Due to VideLibri being its own interpreter contributing a connection to new libraries is very simple and can be done without any preparation. Most open source projects require one to install a compiler, an IDE, a build system and various other dependencies before you can contribute to them. VideLibri does not need any of this, it is completely self-contained. You can install VideLibri and directly edit the source of the templates (in the directory data/libraries/templates), because the source is there and there is nothing but the source. VideLibri just loads the templates from the text files and evaluates them itself without involving any other software. Although making changes to the GUI or internals like the HTML parser or the interpreter still requires a recompilation.

Another big contributions are reports about changes on the account page of the catalog (e.g. screenshots or downloads of the webpage) or library accounts for testing purposes. It has happened frequently that VideLibri worked perfectly with a library for years, but then they changed something on their webpage and VideLibri did not work anymore. An anonymous bug report "It worked last week and now it does not" is of no use, when I do not have access to their OPAC and the library refuses to reply to mails.

You do not need to contribute to VideLibri in order to use it with an untested library, just like you do not need to contribute to Firefox in order to visit a webpage. See the backend section above, or this (German) tutorial.

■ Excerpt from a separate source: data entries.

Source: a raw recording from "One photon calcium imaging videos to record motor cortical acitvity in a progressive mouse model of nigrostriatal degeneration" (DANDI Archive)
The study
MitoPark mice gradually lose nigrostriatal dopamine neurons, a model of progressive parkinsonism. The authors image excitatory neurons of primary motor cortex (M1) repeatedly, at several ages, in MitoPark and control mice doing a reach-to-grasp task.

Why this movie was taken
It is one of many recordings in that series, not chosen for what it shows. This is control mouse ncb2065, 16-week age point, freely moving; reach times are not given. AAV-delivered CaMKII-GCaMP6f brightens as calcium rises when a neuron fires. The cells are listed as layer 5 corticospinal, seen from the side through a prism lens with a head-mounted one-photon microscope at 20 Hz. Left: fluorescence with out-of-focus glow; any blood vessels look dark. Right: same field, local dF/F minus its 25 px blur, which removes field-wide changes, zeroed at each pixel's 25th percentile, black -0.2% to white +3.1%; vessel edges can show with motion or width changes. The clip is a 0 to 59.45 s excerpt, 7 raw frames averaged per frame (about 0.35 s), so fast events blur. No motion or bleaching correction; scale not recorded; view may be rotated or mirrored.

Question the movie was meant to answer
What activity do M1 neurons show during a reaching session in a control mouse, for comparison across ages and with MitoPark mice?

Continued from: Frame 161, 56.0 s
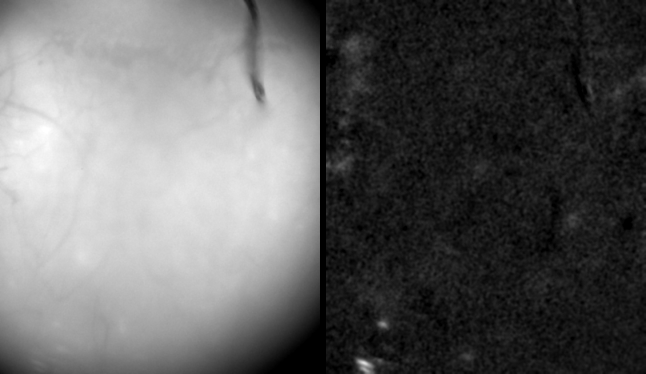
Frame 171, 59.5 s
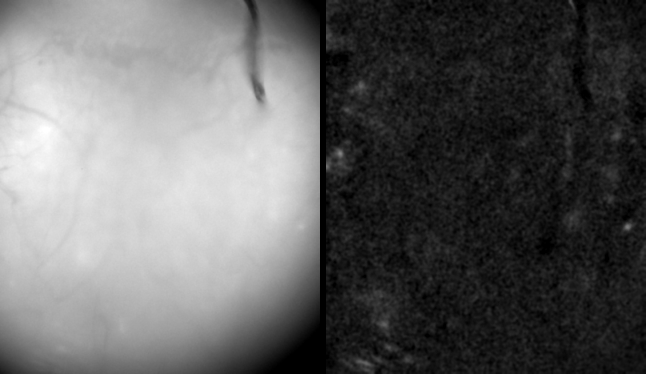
One or more neurons above the fine vessels fire a strong burst, then activity passes to a compact cell below. The upper signal, lost in haze at 56.0 s, reaches the display limit by 56.7 s, stays there at 57.0 s and falls to about half by 57.7 s. That drop is close to GCaMP6f clearance, though a faint tail lasts to 59.5 s, perhaps from a few later spikes. It peaks between the earlier dominant cell and the adjacent one that burst near 43.7 s, and is elongated along the line joining them, so both may have fired together, or a third cell between them; a proximal dendrite could also lengthen it. The lower cell appears by 58.4 s, peaks at 58.8 s and is weak by 59.5 s, another short bout from the compact neuron that fired repeatedly from 49 s.

Beyond the large vessel, a compact neuron builds from about 57.0 s to 58.4 s and remains active; it sits where the brightest cell of 0.0 s was, so it is probably that cell again. A softer source nearby, active around 36 to 42 s, rises weakly, while the central tissue stays quiet. The long-active border group winds down, and its small neighbour peaks at 56.3 s and fades by 57.7 s.

Throughout this minute, this control mouse's M1 shows sparse, staggered firing with repeated recruitment; its link to reaching remains unknown.

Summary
Excitatory neurons in M1 integrate cortical and thalamic input and send spikes to their targets, here listed as the spinal cord. Each burst admits calcium, which brightens GCaMP6f until the cell clears it. Over this minute, small and changing sets of neurons fired while most of the field showed no distinct active cell. A compact cell beyond the large vessel and one at the lower border led at 0.0 s, and an upper edge cell from about 0.7 to 3 s. One neuron above the fine vessels then dominated from 7.3 to about 12 s and again from 14.0 to 17 s. Activity passed to a group beyond the large vessel (19 to 22 s) and then through several different neurons among the fine vessels (23 to 28 s). The once-dominant neuron fired again near 33 s, but the burst at 43.5 s came from an adjacent cell, and that at 57 s from one or both of these or a cell between them. The upper edge cell led again near 25 and 39 s, a pair beyond the vessel at 42 to 44 s, and a lower-border group from 47 to 56 s. By 59.5 s activity was weak. Active periods lasted from about a second to several seconds.

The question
The movie answers this partly. It shows clearly that M1 activity in this control mouse was sparse, staggered and recurrent, with no sustained burst across the visible population: no more than about eight of roughly a hundred candidate sources stood above about 1% at once. The frames at 15.7, 26.9 and 42.0 s show different but overlapping active sets. The cell above the fine vessels is shared by the first two, the upper edge cell by the last two, and a cell beyond the large vessel by the first and last. Neighbours followed separate time courses (19 to 22 s, 30 to 33 s, 42 to 44 s). The processing removed field-wide changes. Raw fluorescence varied by only about 1% overall, but a modest shared rise could be hidden in that. Without reach times, no activity can be assigned to reaching, and one minute from one mouse cannot show effects of age or dopamine loss.

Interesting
1. The same neurons were recruited repeatedly, with different outputs each time. The neuron above the fine vessels rose for about 3 s to near 6.6% from 7.3 s, but peaked within a second and lower at 14.4 and 33 s. A compact cell among the fine vessels fired five short bouts between 49 and 59 s. Output may vary with behaviour or input strength. I am fairly sure of these identities, because the vessels moved by far less than a soma width. Source extraction aligned to behaviour video would test the link.

2. Adjacent neurons did not fire as one. Of the pair beyond the large vessel, one peaked near 41.5 s and the other near 43.4 s, and the two neighbours above the fine vessels led separately at 33 and 43.7 s. Neighbours may share some input but differ in other drive or excitability. I am moderately sure, since one-photon glow mixes signals. Two-photon imaging and pairwise correlations over many bouts would help.

3. At least three soft sources in the central tissue rose at separate places: one from 10 to 19 s, one from 37 to 44 s, and one from 34 to 39 s and again from 49 to 54 s. They could be different out-of-focus neurons or active dendrites, so the central tissue may be less quiet than it looks. I am unsure of their identity. Refocusing through depth, or sparse labelling, would show whether somata lie there.

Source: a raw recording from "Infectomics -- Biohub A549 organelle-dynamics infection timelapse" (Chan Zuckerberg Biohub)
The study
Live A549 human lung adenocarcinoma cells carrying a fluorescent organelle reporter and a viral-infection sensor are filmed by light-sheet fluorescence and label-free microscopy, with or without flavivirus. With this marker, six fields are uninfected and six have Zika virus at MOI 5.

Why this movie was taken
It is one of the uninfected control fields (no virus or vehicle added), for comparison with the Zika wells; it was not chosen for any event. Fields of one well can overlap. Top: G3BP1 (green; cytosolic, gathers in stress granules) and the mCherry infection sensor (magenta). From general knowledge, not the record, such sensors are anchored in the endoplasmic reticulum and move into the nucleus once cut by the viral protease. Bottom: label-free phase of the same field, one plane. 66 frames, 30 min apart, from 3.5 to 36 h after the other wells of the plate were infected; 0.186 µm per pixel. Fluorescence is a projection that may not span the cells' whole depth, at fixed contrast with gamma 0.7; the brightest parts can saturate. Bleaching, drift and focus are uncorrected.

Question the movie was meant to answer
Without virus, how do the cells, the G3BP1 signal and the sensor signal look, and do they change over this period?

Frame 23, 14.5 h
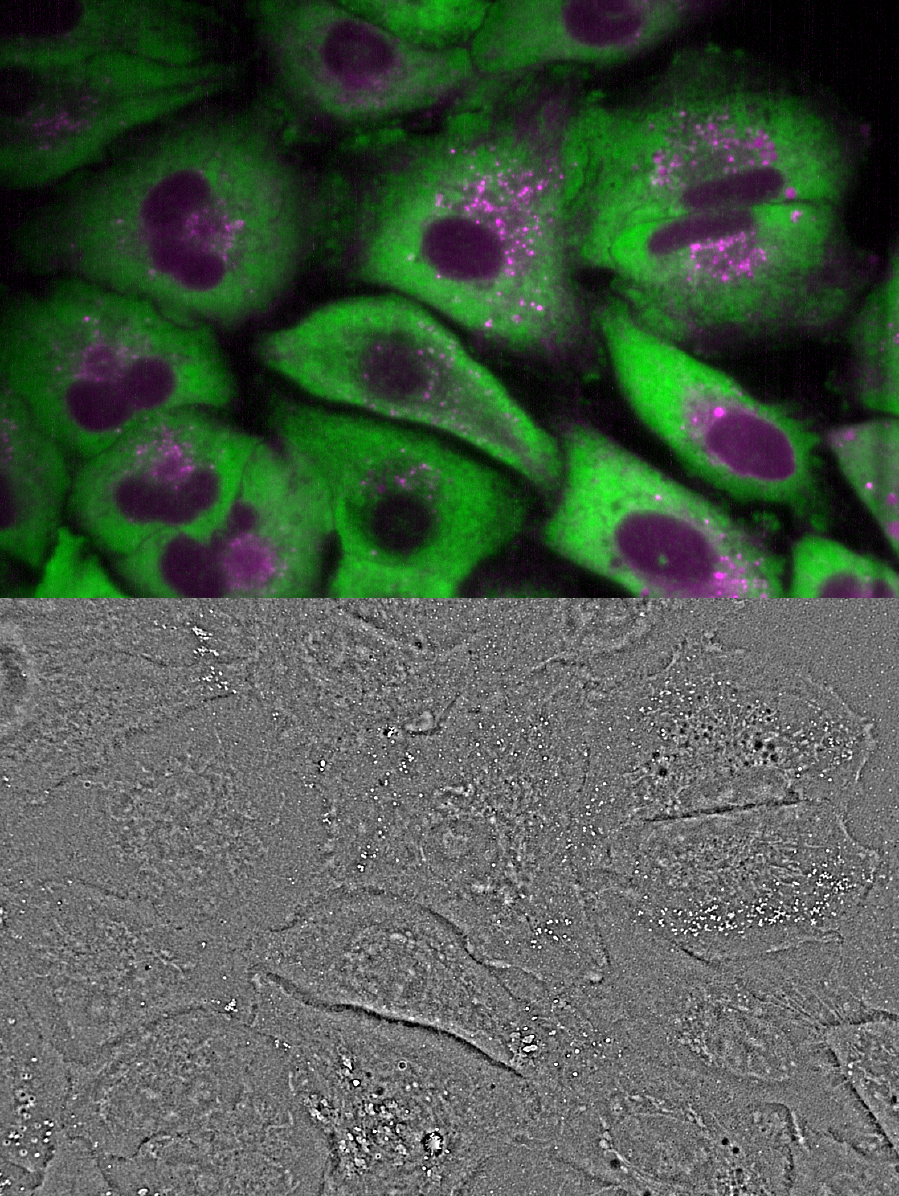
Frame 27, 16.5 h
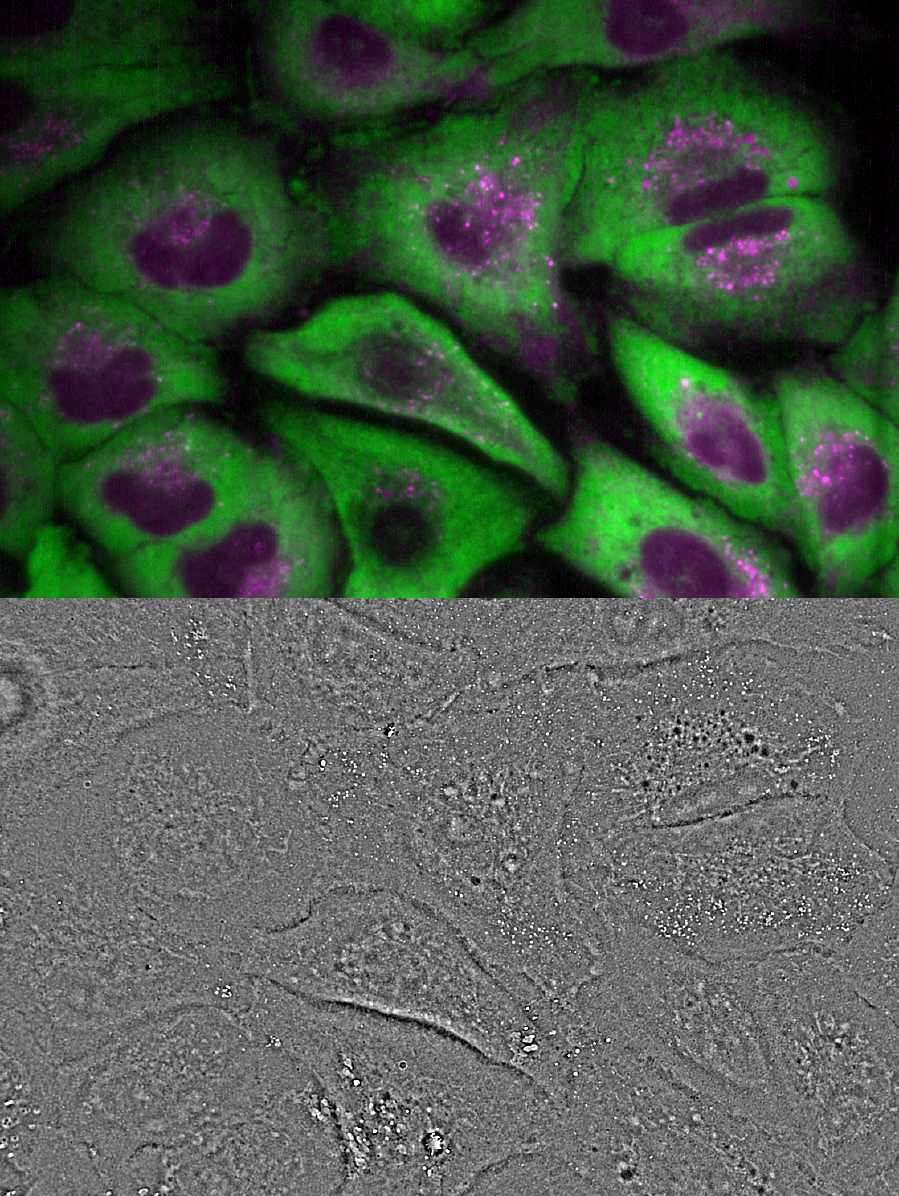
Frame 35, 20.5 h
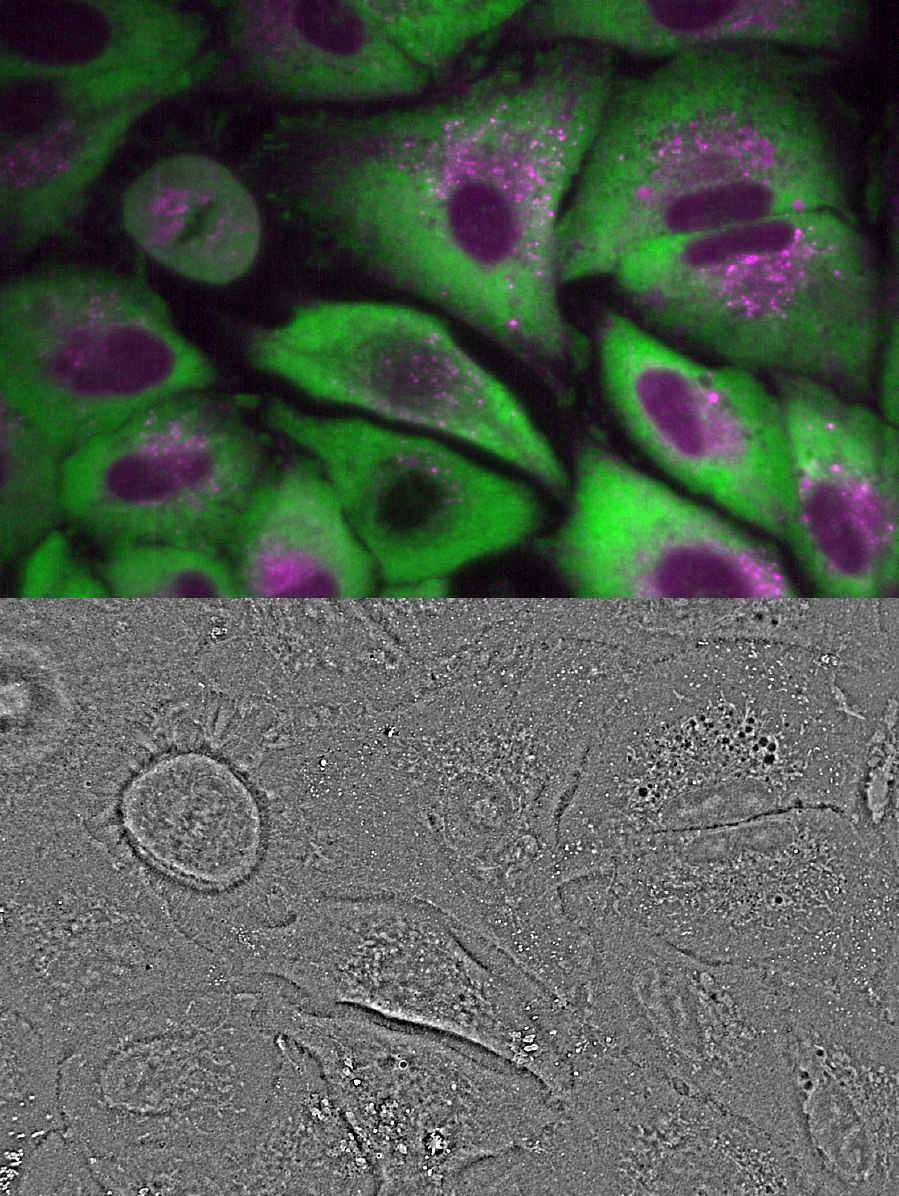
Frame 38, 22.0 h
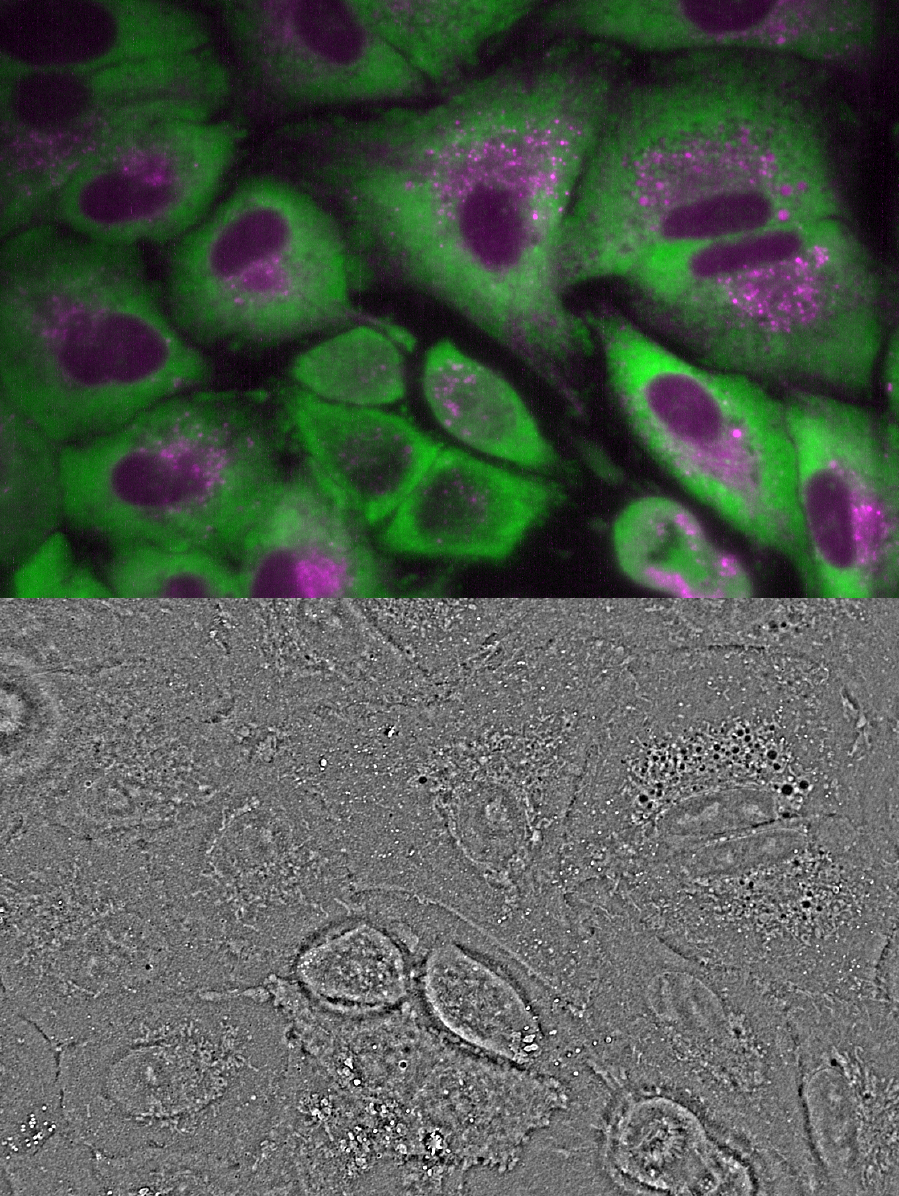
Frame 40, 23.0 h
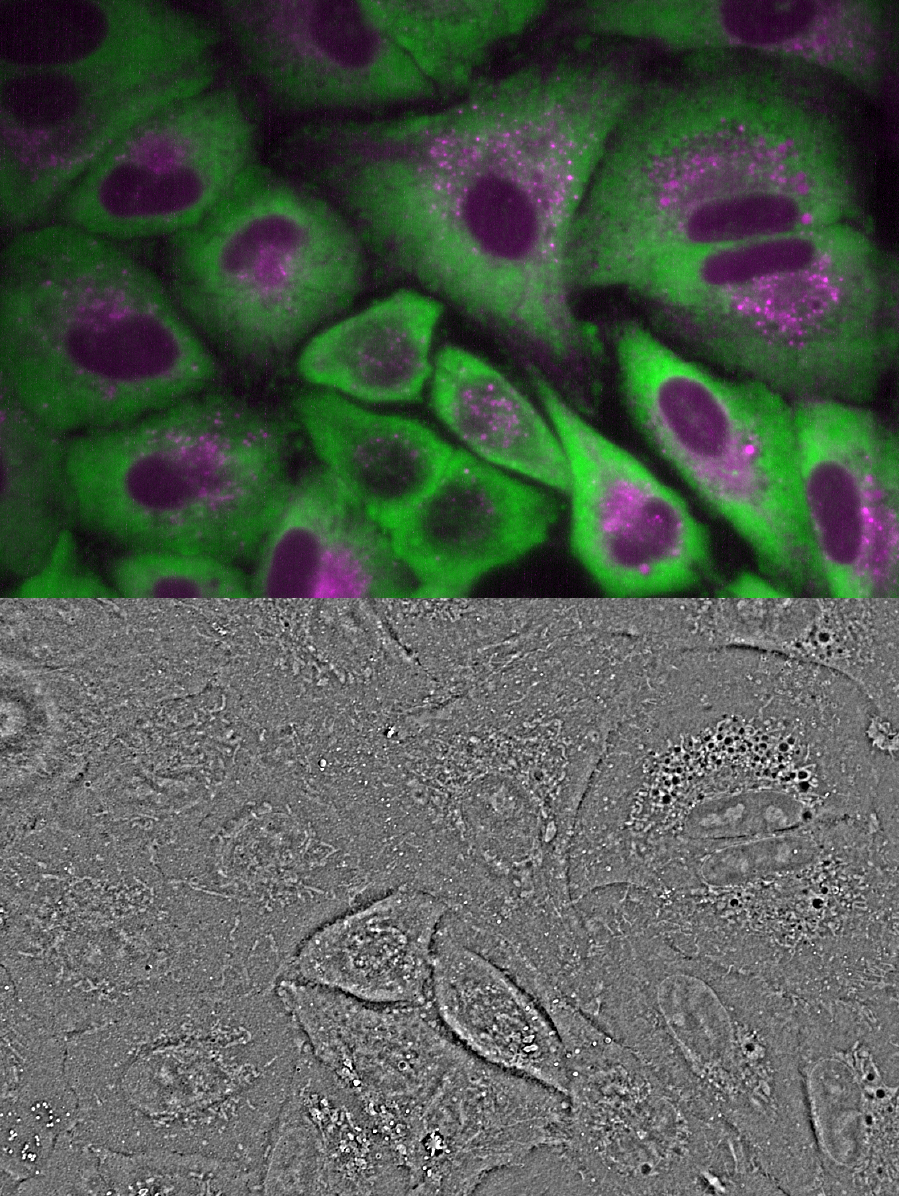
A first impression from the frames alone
One large sensor body and the juxtanuclear haze move from one end of the nucleus to the other: a polarity reversal in a stationary interphase cell. Seen: from 14.5 to 19 h a single outstanding sensor body sits on the nuclear side facing the inner sister. It lies beside the nucleus at 20-21 h and beyond the opposite end from about 24.5 h, and is still there at 36 h. The hazy sensor zone makes the same switch, lying partly over the nucleus near 16.5-17 h and settling at the far end by 22 h. The cell keeps its long axis throughout. Inference: the centrosome-Golgi-endolysosome territory passes around or over the nucleus, so the cell reverses internal polarity without turning. The body may be one endolysosome or autolysosome that lasts 20 h. The notes treated the 16.5 h haze as a local event and did not follow the reversal. Sameness of the body between frames is likely but not proven.

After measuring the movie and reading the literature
Nucleus slides past its organelle cluster, flipping sides
In one freshly divided, uninfected lung cancer cell, the nucleus moved along the cell past an almost stationary red haze, probably an organelle cluster, within about three hours, leaving the haze on its opposite side for the rest of the film.

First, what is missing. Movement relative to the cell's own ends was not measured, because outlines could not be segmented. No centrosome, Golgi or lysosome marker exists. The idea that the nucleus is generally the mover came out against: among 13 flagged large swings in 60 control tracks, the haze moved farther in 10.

The source is structured in individual layers that are and must remain strictly separated from each other. Everything related to individual library systems is stored with the self-learned pattern matching in data/libraries/templates/. These templates have no access to any part of the GUI. Similarly the Pascal and Java source code does not contain anything related to library systems (except for the glue code passing data between GUI and templates) and the GUI is a dumb view displaying whatever data the templates send.

VideLibri depends on several libraries that are stored in their own repositories (see internettools, flre, treelistview, diagram, rcmdline) and that all need to be in the compiler search path, if you want to compile it. To compile the desktop version, you open bookWatch.lpi in Lazarus and click the compile button. To compile the android version, you open videlibriandroid.lpi in Lazarus and click the compile button. Afterwards call ./gradlew assembleDebug.

License

This program is free software: you can redistribute it and/or modify it under the terms of the GNU General Public License as published by the Free Software Foundation, either version 3 of the License, or (at your option) any later version.